Nel 1999 c’erano solo 23 blog in tutto il web. Dopo alcuni anni divennero milioni e la loro influenza ricevette un nome ben preciso: blogosfera.
Dai primi warblog (o milblog), scritti da militari americani per portare l’opinione pubblica dalla loro parte e difendere l’intervento in Afghanistan, a quelli che milioni di persone scrivevano per diffondere idee e conoscenze in più lingue ed in tutto il globo. Cultura, scienza, tecnologia, politica ma anche sport, fai da te, cucina, collezionismo. Davvero qualsiasi argomento poteva essere oggetto di un blog.
La nascita dei blog è stata quindi una rivoluzione tecnologica, certo, ma anche storica.
Beppe Grillo, ha sfruttato la popolarità del suo per creare e promuovere un partito politico e Chiara Ferragni con The Blonde Salad ha raggiunto lo stardom mondiale, raccontando la sua vita privata ed il suo amore per il fashion.

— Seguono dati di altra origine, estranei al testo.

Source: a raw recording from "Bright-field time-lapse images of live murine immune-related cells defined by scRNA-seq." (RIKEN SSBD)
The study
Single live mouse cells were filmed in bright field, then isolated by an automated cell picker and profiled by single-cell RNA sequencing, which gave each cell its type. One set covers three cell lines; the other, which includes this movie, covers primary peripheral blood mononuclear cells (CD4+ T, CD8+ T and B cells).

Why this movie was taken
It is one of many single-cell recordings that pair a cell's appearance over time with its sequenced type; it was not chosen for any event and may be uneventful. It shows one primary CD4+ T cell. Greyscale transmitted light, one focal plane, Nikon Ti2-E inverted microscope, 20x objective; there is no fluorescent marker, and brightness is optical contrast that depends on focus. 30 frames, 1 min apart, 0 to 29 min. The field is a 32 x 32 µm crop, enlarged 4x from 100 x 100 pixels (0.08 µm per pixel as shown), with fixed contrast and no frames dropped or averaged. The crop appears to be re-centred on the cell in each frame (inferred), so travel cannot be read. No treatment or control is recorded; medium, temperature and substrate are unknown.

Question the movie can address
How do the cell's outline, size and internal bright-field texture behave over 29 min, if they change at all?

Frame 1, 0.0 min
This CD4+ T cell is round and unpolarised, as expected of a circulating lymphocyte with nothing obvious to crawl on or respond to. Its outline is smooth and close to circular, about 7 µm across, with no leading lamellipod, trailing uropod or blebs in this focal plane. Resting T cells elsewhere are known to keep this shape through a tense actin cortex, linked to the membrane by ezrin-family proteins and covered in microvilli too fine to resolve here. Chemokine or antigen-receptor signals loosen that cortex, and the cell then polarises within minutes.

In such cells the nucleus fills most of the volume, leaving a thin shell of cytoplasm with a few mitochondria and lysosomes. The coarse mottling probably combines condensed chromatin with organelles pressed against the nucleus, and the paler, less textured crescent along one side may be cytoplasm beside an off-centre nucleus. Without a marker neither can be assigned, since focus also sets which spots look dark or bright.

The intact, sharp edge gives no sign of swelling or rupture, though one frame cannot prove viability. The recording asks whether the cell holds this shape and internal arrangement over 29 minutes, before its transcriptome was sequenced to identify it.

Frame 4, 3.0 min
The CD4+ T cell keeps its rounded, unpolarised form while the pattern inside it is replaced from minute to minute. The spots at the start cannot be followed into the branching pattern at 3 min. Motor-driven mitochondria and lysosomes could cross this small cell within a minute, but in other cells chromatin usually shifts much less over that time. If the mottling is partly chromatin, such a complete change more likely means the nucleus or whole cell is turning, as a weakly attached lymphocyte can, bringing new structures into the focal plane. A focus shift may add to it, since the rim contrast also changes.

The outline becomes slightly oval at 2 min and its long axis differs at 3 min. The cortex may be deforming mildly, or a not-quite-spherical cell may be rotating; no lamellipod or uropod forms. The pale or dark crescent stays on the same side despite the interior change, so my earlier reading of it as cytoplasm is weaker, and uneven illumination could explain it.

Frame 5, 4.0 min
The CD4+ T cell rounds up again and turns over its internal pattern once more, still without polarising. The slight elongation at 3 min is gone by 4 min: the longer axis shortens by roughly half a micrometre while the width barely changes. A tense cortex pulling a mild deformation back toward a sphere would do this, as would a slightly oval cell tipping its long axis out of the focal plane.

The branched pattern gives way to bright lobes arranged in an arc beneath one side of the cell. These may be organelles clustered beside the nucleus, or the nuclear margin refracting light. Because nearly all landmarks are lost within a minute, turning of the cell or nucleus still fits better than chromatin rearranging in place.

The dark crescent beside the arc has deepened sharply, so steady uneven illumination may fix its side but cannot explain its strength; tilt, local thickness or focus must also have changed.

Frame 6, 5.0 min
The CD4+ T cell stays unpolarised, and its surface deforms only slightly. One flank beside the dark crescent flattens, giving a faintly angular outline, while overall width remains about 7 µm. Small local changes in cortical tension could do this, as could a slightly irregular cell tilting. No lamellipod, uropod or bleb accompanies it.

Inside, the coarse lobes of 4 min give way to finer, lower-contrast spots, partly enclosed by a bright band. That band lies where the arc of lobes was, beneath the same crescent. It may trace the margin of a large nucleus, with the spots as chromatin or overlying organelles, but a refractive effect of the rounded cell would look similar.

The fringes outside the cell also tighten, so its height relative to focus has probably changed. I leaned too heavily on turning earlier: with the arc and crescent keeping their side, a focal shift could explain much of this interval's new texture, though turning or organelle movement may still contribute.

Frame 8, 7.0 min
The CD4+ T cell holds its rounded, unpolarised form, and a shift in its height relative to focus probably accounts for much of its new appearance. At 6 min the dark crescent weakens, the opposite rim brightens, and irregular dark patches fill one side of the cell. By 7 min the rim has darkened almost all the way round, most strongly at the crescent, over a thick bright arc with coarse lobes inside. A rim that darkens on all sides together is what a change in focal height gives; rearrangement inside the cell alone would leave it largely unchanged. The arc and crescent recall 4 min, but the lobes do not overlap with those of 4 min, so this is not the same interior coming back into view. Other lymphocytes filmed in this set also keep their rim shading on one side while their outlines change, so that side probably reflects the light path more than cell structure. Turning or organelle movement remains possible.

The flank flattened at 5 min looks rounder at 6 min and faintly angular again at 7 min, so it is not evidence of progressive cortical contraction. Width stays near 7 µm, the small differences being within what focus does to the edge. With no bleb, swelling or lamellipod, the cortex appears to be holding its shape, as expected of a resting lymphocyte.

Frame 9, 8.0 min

Grazie ai blog, per la prima volta, sono stati gli individui – e non i media – a dominare la narrativa online. I giornali credevano ancora quasi esclusivamente nella carta stampata, trascurando l’importanza del digitale, lasciando così un vuoto che i blogger hanno saputo colmare fino a diventare, in alcuni casi, loro competitor.
Arriviamo ai giorni nostri.
I social network e Youtube ne hanno ridotto sensibilmente la visibilità, e la figura del blogger viene quasi spazzata via da quella dell’influencer o creator.
Almeno fino al 2017, anno di nascita di Substack.
Volendo semplificare più possibile: Substack è una piattaforma che consente a tutti di pubblicare una newsletter ed inviarla ai propri iscritti. Soluzioni come Tinyletter (che chiuderà per sempre a Febbraio), Mailchimp o molte altre fanno lo stesso ma con una differenza sostanziale: Substack è stata la prima ad aver dato la possibilità agli autori di farsi pagare per i loro contenuti, fornendo loro il pieno controllo sull’elenco di iscritti e molti strumenti fino ad allora riservati solo a giornalisti e organi di stampa.
Le pubblicazioni più famose presenti su Substack riguardano politica, tecnologia, economia, cultura, musica e cinema ma vanno forte anche letteratura, gaming, viaggi e fumetti. Il resto degli argomenti trattati è molto frammentato e non troveremo una tale distribuzione in nessun quotidiano, programma radiofonico o televisivo, ma proprio questa frammentazione è la sua forza. Anche perché quelli che scrivono non sono giornalisti o scrittori, o almeno non tutti.
La maggior parte di chi pubblica su Substack è un autore non professionista che non si guadagna la pagnotta scrivendo. Alcuni pochi eletti invece vivono (e bene) della propria newsletter. Una buona percentuale di questi sono professionisti che vogliono integrare il proprio reddito, promuoversi con essa o sfruttare un canale alternativo con cui raccontare cose che sui media tradizionali non possono o non vogliono pubblicare.
Ma qual è il segreto del successo di Substack? E perché è il posto giusto per chi scrive o crea contenuti online, oggi?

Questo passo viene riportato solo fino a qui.